I am a desperate man who demands to connect...
who denounces the dullness of money and status...
who will not bow down to acolayed or success -
'i am the strange hero of hunger'
Billy Childish
Billy
Childish (Stephen
John Hamper) has a large collection of hats which is very befitting
for this man who wears so many, although one suspects you would be hard pressed
to find a silk top hat in his collection; it’s just not his thing.
An Enfant terrible who has never grown up, Childish
revels in the contradictions life has to offer making a career of not having a
career. He has a laundry list of activities to his credit that includes but is
not limited to; poet, novelist, publisher, musician, producer, painter,
photographer, film maker and activist.

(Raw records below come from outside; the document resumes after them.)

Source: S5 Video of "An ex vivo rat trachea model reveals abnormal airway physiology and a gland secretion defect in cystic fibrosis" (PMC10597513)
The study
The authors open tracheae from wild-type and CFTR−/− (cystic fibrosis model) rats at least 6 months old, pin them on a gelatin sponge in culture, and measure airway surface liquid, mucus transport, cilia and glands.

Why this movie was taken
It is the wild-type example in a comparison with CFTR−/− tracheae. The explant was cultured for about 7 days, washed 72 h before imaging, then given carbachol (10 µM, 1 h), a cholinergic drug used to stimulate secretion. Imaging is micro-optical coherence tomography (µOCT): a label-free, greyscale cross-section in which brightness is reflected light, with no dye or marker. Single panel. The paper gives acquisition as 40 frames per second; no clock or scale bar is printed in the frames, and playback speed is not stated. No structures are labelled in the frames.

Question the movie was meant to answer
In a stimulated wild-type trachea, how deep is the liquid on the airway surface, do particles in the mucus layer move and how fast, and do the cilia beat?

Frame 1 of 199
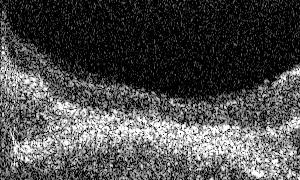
The airway wall works here as a self-cleaning surface. Ciliated cells beat in a thin periciliary liquid and propel the overlying mucus, which traps particles. Goblet cells and submucosal glands supply mucins, while epithelial ion transport, including chloride and bicarbonate exit through CFTR, draws in water and helps secreted mucus unfold. Carbachol acts on muscarinic receptors, raising calcium in secretory cells to drive gland fluid and mucin release. This wild-type explant, with working CFTR, therefore tests what a stimulated normal surface does: how much liquid it holds, whether mucus moves, and whether cilia beat.

At this moment the mucosa forms a concave surface beneath a weakly scattering lumen. A moderately scattering layer lines it and rests on a much brighter band. I read the lining as probably epithelium over collagen-rich lamina propria, but some or all of it could be particle-laden mucus, with the bright band then including the epithelium. No distinct air-liquid interface stands out, so I cannot yet assign liquid depth. Small bright scatterers sit at the luminal edge and could be mucus particles, cell tips or speckle. A single frame cannot show transport or beating; coherent drift of scatterers, or repeated flicker fixed at the cell surface, would separate them.

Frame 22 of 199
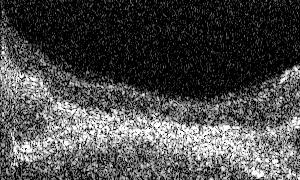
The stimulated surface is carrying material while its wall stays still. Over 21 frames (about half a second if each is one 40 Hz acquisition), bright scatterers at the luminal edge shift steadily from the trough toward and up the descending slope. One at the trough moves by about a fifth of the lining's thickness there, and one high on the slope by about a quarter. The deeper lining and the bright band keep their position, so this is not explant drift. The scatterers are probably particles or mucus clumps driven by cilia, although liquid flow alone could also carry them.

Taken together, these frames split the lining in two. A dim outer strip, about a third of the lining on the descending slope and a quarter at the trough, covers a brighter line and a thicker, stationary layer. By comparison with other airway µOCT (PMC3553101), the strip is probably the airway surface liquid with mucus and cilia, the thicker layer epithelium and the deep band lamina propria. Without a scale I cannot give the depth in micrometres, and cilia are not resolved yet.

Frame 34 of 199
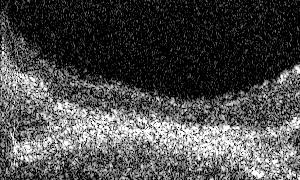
The surface goes on carrying particles on one side while fluctuating in place on the other. Over these 12 frames (about 0.3 s at 40 Hz), the scatterer at the trough creeps toward the descending slope by roughly a tenth of the lining's thickness, and the one high on that slope keeps climbing. Both continue the paths they were already on, as particles embedded in a moving mucus layer would.

On the rising slope, a bright cap stays at one site while its outline and brightness change from frame to frame; a smaller bump beside it also changes. Ciliary tufts bending through their strokes could do this, driven by axonemal dynein, as could mucus held there and jostled by cilia. Speckle adds to the flicker, so I cannot give a beat frequency.

The thicker layer and deep band do not travel with the particles, which favours stationary epithelium over lamina propria, with only the dim outer strip mobile. The outer strip shows no measurable thickening, so net secretion is not visible on this timescale.

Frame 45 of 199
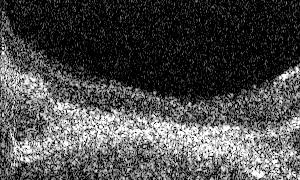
The mucus layer keeps moving toward and up the descending slope, with no wall movement. Over 11 frames (about 0.3 s at 40 Hz), the scatterer at the trough and another midway up that slope each advance by roughly a tenth of the lining's thickness, in the same direction. Several particles moving together over stationary tissue fit a sheet or film of mucus being transported better than separate loose debris.

On the rising slope, the cap stays at its site and keeps changing between compact and streaked shapes. Ciliary beating, or mucus tethered there and rocked by cilia, could reshape it, but the shapes change too irregularly between frames to give a frequency. Bumps elsewhere on that slope appear and vanish without forming a track, so I see transport only from the trough onward. Material on the rising slope may be moving across the imaged plane, or may lack particles bright enough to follow.

The outer strip and the epithelium beneath it keep their thickness, giving no sign of net secretion.

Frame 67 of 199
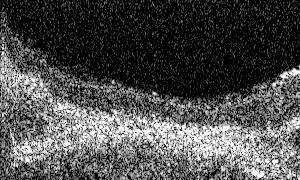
The surface shows transport and, at one fixed site, a rhythm that looks ciliary. Over 22 frames (about 0.55 s at 40 Hz), particles at the trough and midway up the descending slope each travel about a fifth of the lining's thickness in the same direction. One higher up the slope also advances.

Low on the descending slope, near the trough, a small protrusion flickers without moving, even though particles pass along the same surface. Its base brightens at frames 48, 53, 58 and 63, every five frames, or about 8 Hz if each frame is one 40 Hz acquisition. Dynein-driven beating of a ciliary tuft is the likely cause: the site is anchored, and the deep band does not share this rhythm. A beat too fast for the sampling could be aliased to this rate.

The cap on the rising slope also changes in place, ending as a broad ridge, but without a regular period. The outer strip does not measurably thicken, so net secretion is not visible.

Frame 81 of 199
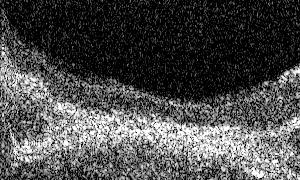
The ciliary rhythm continues beside moving mucus. At the fixed protrusion low on the descending slope, the base brightens at frames 68, 73 and 78, keeping the five-frame spacing seen before (about 8 Hz at 40 Hz). The bright point at its tip appears less regularly, present near frames 67 and 74 and gone between them, so its seven-frame gap is not the beat period. A tuft whose tip moves in and out of the imaged plane, or speckle at the tip, could explain why base and tip differ.

Higher on that slope, two particles continue upward; the clearest advances by about an eighth of the lining's thickness over these 14 frames (about 0.35 s at 40 Hz). The particle followed from the trough fades from view, perhaps by leaving the imaged plane.

The cap on the rising slope keeps changing shape in place, as anchored cilia or tethered mucus would, but has no clear period. The epithelium and deep band stay put, and no net secretion is visible.

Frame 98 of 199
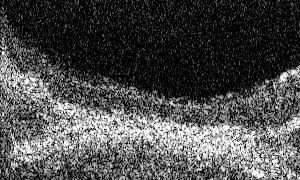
Cilia and mucus both remain active. On the descending slope, a particle midway up and another just above the flickering site travel upward by about a sixth to a fifth of the lining's thickness over 17 frames (about 0.4 s at 40 Hz). They keep the direction and roughly the speed of the earlier particles, so the surface is being cleared one way rather than rocked back and forth.

At the fixed site near the trough, the base brightens around frames 84, 89 and 93, still close to five frames apart and near 8 Hz. This repetition makes a beating ciliary tuft the best reading.

The cap on the rising slope also looks like genuine motion: it goes from a streak to patches and regathers in place, while equally bright spots in the deep band change far less between frames. It has no clear rhythm of its own, perhaps because several tufts, or mucus rocked by them, overlap there. The outer strip keeps its thickness, so net secretion remains undetected.

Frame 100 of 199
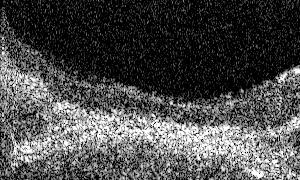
The surface at the cap on the rising slope moves quickly, changing shape between successive frames (about 25 ms each if every acquisition is shown). It goes from compact patches to a broken ridge and then to a smooth, slanted streak without leaving its site, while the deep band barely changes. Ciliary tufts sweeping through part of a stroke would reshape the edge this fast, as would tethered mucus rocked by them. At the roughly 8 Hz of the fixed site near the trough, two intervals cover less than half a cycle, so no return is expected here and this short stretch gives no frequency for the cap.

The particles on the descending slope would move too little between these frames to be measured separately, so nothing here changes the view that mucus is travelling up that slope. Bumps that vanish and appear elsewhere on the rising slope are not linked by a path, and cannot be called transport. The outer strip keeps its thickness.

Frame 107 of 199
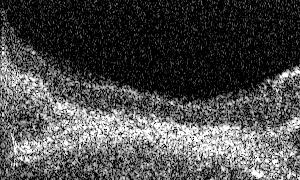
The surface keeps beating and clearing, but the cap does not set the rhythm. On the rising slope, the cap goes through compact, clumped and streaked shapes over these seven frames (about 0.18 s at 40 Hz). Similar-looking outlines recur, but frames five apart are no more alike overall than other pairs, so I would not read an 8 Hz cycle from the cap. Several tufts out of phase, tethered mucus, or speckle that changes with every frame could mix together there.

The fixed site low on the descending slope is a better guide: its base brightens at frames 100 and 104–105, again about five frames apart and consistent with a tuft beating near 8 Hz.

On the upper part of that slope, a particle near the outer edge of the translucent strip advances slightly, continuing in the same direction as earlier ones. Its position at the outer edge fits cargo riding on the mucus above the cilia. The epithelium and deep band stay in place, and net secretion is not visible.

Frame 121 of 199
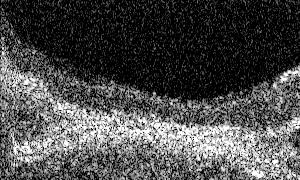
Mucus travels past an anchored site that keeps beating. On the descending slope, two particles, one of them at the outer edge of the translucent strip, climb by about an eighth to a seventh of the lining's thickness over 14 frames (about 0.35 s at 40 Hz). Near the trough, the bright point on the same edge does not move with them; its base brightens at frames 110, 115 and 120. An anchored reflector repeating every five frames, about 8 Hz at 40 Hz, is what a ciliary tuft beneath moving mucus should look like, so its staying put is no argument against transport.

The cap on the rising slope goes from clumped to compact, then to a streak, separate clumps and a broken ridge, with no period I can identify. Overlapping tufts, or mucus rocked irregularly by them, could blur one.

Beneath the cap, the weakly scattering pocket is unchanged apart from small fluctuations. It could be a vessel or gland lumen, or shadowing, and shows no sign of discharge. The outer strip keeps its thickness.

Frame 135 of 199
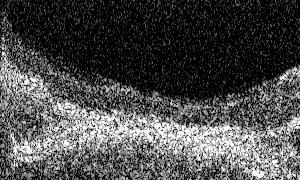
The surface keeps clearing mucus in one direction, and the fixed site stays rhythmic. Over 14 frames (about 0.35 s at 40 Hz), the particle at the outer edge of the strip moves farther up the descending slope by about an eighth of the lining's thickness or slightly more. A fainter scatterer at the foot of the rising slope probably moves the same way, toward the trough, which suggests that the moving layer starts on that side.

The tuft-like site near the trough brightens at its base at frames 126 and 131, still five frames apart (about 8 Hz at 40 Hz).

On the rising slope, a small bump below the cap is bright, gone, then faintly back at the same spot after five frames in all, while the cap moves through streaks and clumps without repeating on schedule. One return is too little to add another beat measurement.

The dark pocket below the cap neither grows nor empties consistently, giving no support for gland discharge, and the outer strip keeps its thickness.

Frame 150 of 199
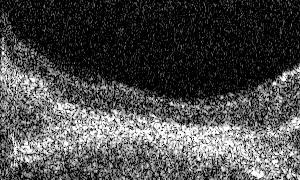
Transport continues although the rhythm is now less even. Over these 15 frames (about 0.4 s if playback shows every 40 Hz acquisition), two particles on the descending slope move upward by about a ninth to a seventh of the lining's thickness, keeping the earlier direction. The one at the outer edge has been followed through several stretches, so a chance run of speckle is unlikely.

The fixed site near the trough brightens at uneven intervals here, with its strongest return at frame 147. The tuft may be changing amplitude or phase, or leaving the imaged plane slightly, while mucus keeps moving because many other tufts share the work.

The cap on the rising slope goes from a streak to clumps, a blunt ridge, a compact knob and back to clumps in place. One pair of shapes five frames apart is alike and others are not, so it gives no steady beat. Neighbouring tufts out of phase, or tethered mucus, could produce this. Deep band and outer strip hold steady, with no net secretion.

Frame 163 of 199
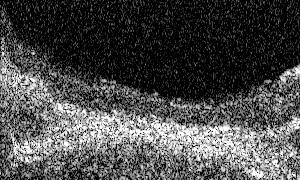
The mucus layer keeps carrying several particles up the descending slope. Over 13 frames (about 0.3 s if playback shows every 40 Hz acquisition), the one at the outer edge and another newly followed midway up each advance by about an eighth to a sixth of the lining's thickness. Their shared direction, and the stillness of the tissue below, again point to a mucus film gliding over anchored cilia.

The bright point near the trough is at the same place at start and end, as expected of an anchored tuft, but its rhythm is weak in this stretch.

On the rising slope, the patch at the cap's lower end and a bump slightly farther down are sometimes bright alternately. A tuft swinging between two positions could do this, but so could two neighbouring tufts, and one sample shows both. The cap itself changes from clumps to streaks to a broad, blunt shape without a steady cycle.

The outer strip does not thicken, so secretion adding to the liquid is not visible.

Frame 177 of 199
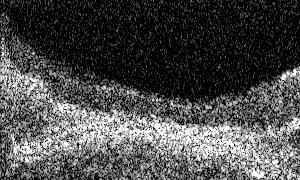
The mucus is probably still moving, but this stretch shows it less clearly. Over these 14 frames (about 0.35 s if playback shows every 40 Hz acquisition), particles already followed on the descending slope lie on the continuation of their upward paths. They are now faint, and this stretch alone would not give a reliable speed. Fading particles may be leaving the imaged plane; it does not show that transport has slowed.

The tuft-like site near the trough also dims, with no clear five-frame return. A pause in beating, a slight change in the tuft's angle, or loss of signal could each cause this.

The cap on the rising slope tightens from a blunt mass into a streak, becomes diffuse, turns blunt again and ends as a broken streak, all in place. Tufts changing phase, or tethered mucus rocked by them, remain likely. The bump below it does not return clearly, leaving its earlier swing no better supported than separate flickering sites.

The deep band and outer strip hold steady, so neither net secretion nor wall movement shows.

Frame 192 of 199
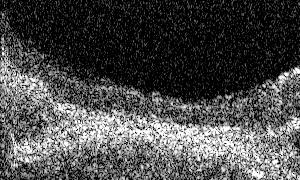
The surface again shows a particle carried on the descending slope and flicker at its anchored sites. Over these 15 frames (about 0.4 s if playback shows every 40 Hz acquisition), a particle midway up that slope advances by about a ninth of the lining's thickness in the usual direction. This supports reading the previous stretch as poor visibility rather than a stop in transport.

The fixed site near the trough brightens strongly again, at frames 179, 185 and 189, with a smaller rise at 181. The main returns are four to six frames apart, close to the earlier rhythm but uneven, so a tuft is probably still beating there.

On the rising slope, the cap goes from a broken streak to patches, a smooth ridge and clumps without a regular cycle. A bump below it stands out near start and end at almost the same spot, which partly restores the case for an anchored flickering site there, though speckle could repeat too.

The epithelium, deep band and outer strip keep their places and thickness, so net secretion is not visible.

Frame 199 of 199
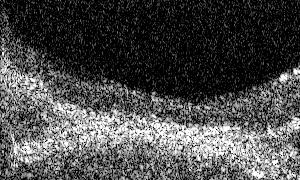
The airway surface ends the movie still active. At the fixed site near the trough, the base brightens at frames 193 and 198, five frames apart, in keeping with the rhythm of nearly 8 Hz it showed earlier if playback is at 40 Hz. The cap on the rising slope goes through clumps, a streak, a compact clump and a broad ridge in these seven frames (about 0.18 s). Similar outlines recur, but five-frame pairs are no more alike than other pairs, so the cap supports rapid local motion rather than a beat rate. Tufts out of phase and tethered mucus remain possible.

On the descending slope, a particle at the outer edge advances only slightly in this short stretch, along the path it has followed for much of the movie. Mucus is therefore still being carried away from the trough.

The translucent strip and the epithelium below it are as thick as at the start to within small measuring error. Liquid is present and carrying particles, but any secretion has not visibly deepened it over about 5 s.

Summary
In a healthy airway, secretory cells and glands supply mucins and fluid, CFTR-dependent ion transport hydrates them, and ciliated cells propel the mucus. This movie shows the last part of that machinery for about 5 s, if all 199 frames are successive 40 Hz acquisitions. A dim outer strip, probably airway surface liquid with mucus and cilia, lies over stationary epithelium and a bright lamina propria.

Bright particles in the strip travel from the trough up the descending slope throughout, one after another and in one direction, while the tissue beneath stays still. Among them, a fixed site near the trough brightens about every five frames, most regularly from about frame 44 to 131 (1.1–3.3 s), as a beating ciliary tuft would. The cap on the rising slope changes shape from frame to frame in place, without a clear period. The strip does not measurably thicken, the wall does not contract, and the weakly scattering pocket below the cap stays as it was; gland discharge is not seen.

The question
Particles do move. Those followed best advance about 0.8–1% of the lining's trough thickness per frame, so about one lining thickness in 3 s at 40 Hz. There is no scale bar. If the field is 0.24–0.5 mm wide, as in other airway µOCT studies (PMC11444503, PMC3553101), this would be roughly 7–19 µm/s, which is only a guess; movement across the imaged plane is missed.

The cilia probably beat: the fixed site shows 7.4–8 Hz, not shared by the tissue below. Playback speed is uncertain and a faster beat could be aliased. The cap does not give a rate.

Liquid depth can be given only in relative terms: the outer strip is about a third of the lining's thickness on the descending slope and a quarter at the trough. Its outer boundary is probably the air-liquid interface, but where mucus ends and periciliary liquid begins is not resolved.

In the paper's CFTR−/− clip taken after carbachol, fixed surface sites oscillate but I could find no particles carried along the surface; a vehicle-treated wild-type clip does show them. One clip each, without an unstimulated partner here, cannot prove that CFTR or carbachol makes the difference.

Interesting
1. Transport seems to slow toward the top of the descending slope. One particle covers less distance per frame as it nears the edge of the field, while those lower down keep a steadier speed. Thicker mucus, fewer active cilia or a turn out of the imaged plane could explain it. Confidence is low to moderate; volumetric imaging with particle tracking would test it.

2. The rhythm at the fixed site may drift. It is nearer 8 Hz early and 7.5 Hz later, then becomes irregular after about frame 150, while mucus keeps moving. Cooling, changing load or a small shift of the tuft relative to the imaged plane could each do this. Confidence is low because this is one site; faster imaging of many tufts at controlled temperature would separate these.

3. The cap moves locally but carries nothing that I can follow. Its signal changes much faster than that of equally bright deep tissue, so something there is moving, yet no particle track leaves it. Uncoordinated tufts, tethered mucus or transport across the plane are all possible. Phase mapping before and after gentle mucus removal would distinguish them.

And he is as prolific as he is varied; to
which 127 music albums, over 40 publications of collected poetry and the 600
drawings he produced in six months whilst working as an apprentice stone mason
all attest.
An individualist with an anti-establishment streak, Childish
has lived and worked all his life in the South East English town of Chatham which has seen him labeled as a provincial outsider,
a categorization he rejects. As he told the Guardian
newspaper "I never needed to
validate myself by moving to London. In my mind, it's actually a very
provincial place because it's full of people from the provinces trying not to
seem provincial. I always found it very limiting."
Whilst his
paintings are often shown in museums, Childish doesn’t have a very high opinion
of them. As he told The White
Review “A
library or a gallery should be empty to a degree. It should have elbow room. It
should have calmness. It should be a statement about who we are, not a
statement about populist culture. Real culture isn’t very popular. Real art
isn’t that popular. These would be my arguments with places like the Tate when
they say they are bringing challenging work to ordinary people. If it was
challenging the place would be empty. If you challenge people they get the hump
and clear off. The Tate is populist: it’s a day out. That’s not necessarily bad,
but we’ve already got places for a day out. You don’t have to make everything
into a fucking knees-up.”
From his expulsion from the Saint
Martin's School of Art in 1982 for obscenity and other assorted crimes to his
being awarded an honorary Doctor of Arts Degree
from the University of Kent in 2014, Childish just goes about his
business. As he says “I've got things to be
getting on with."
A selection of
his work can be seen in the exhibition The Islanders which he shares with Tom Anholt,
Ryan Mosley and Rose Wylie at Copenhagen’s Galerie
Mikael Andersen until the 21st of February.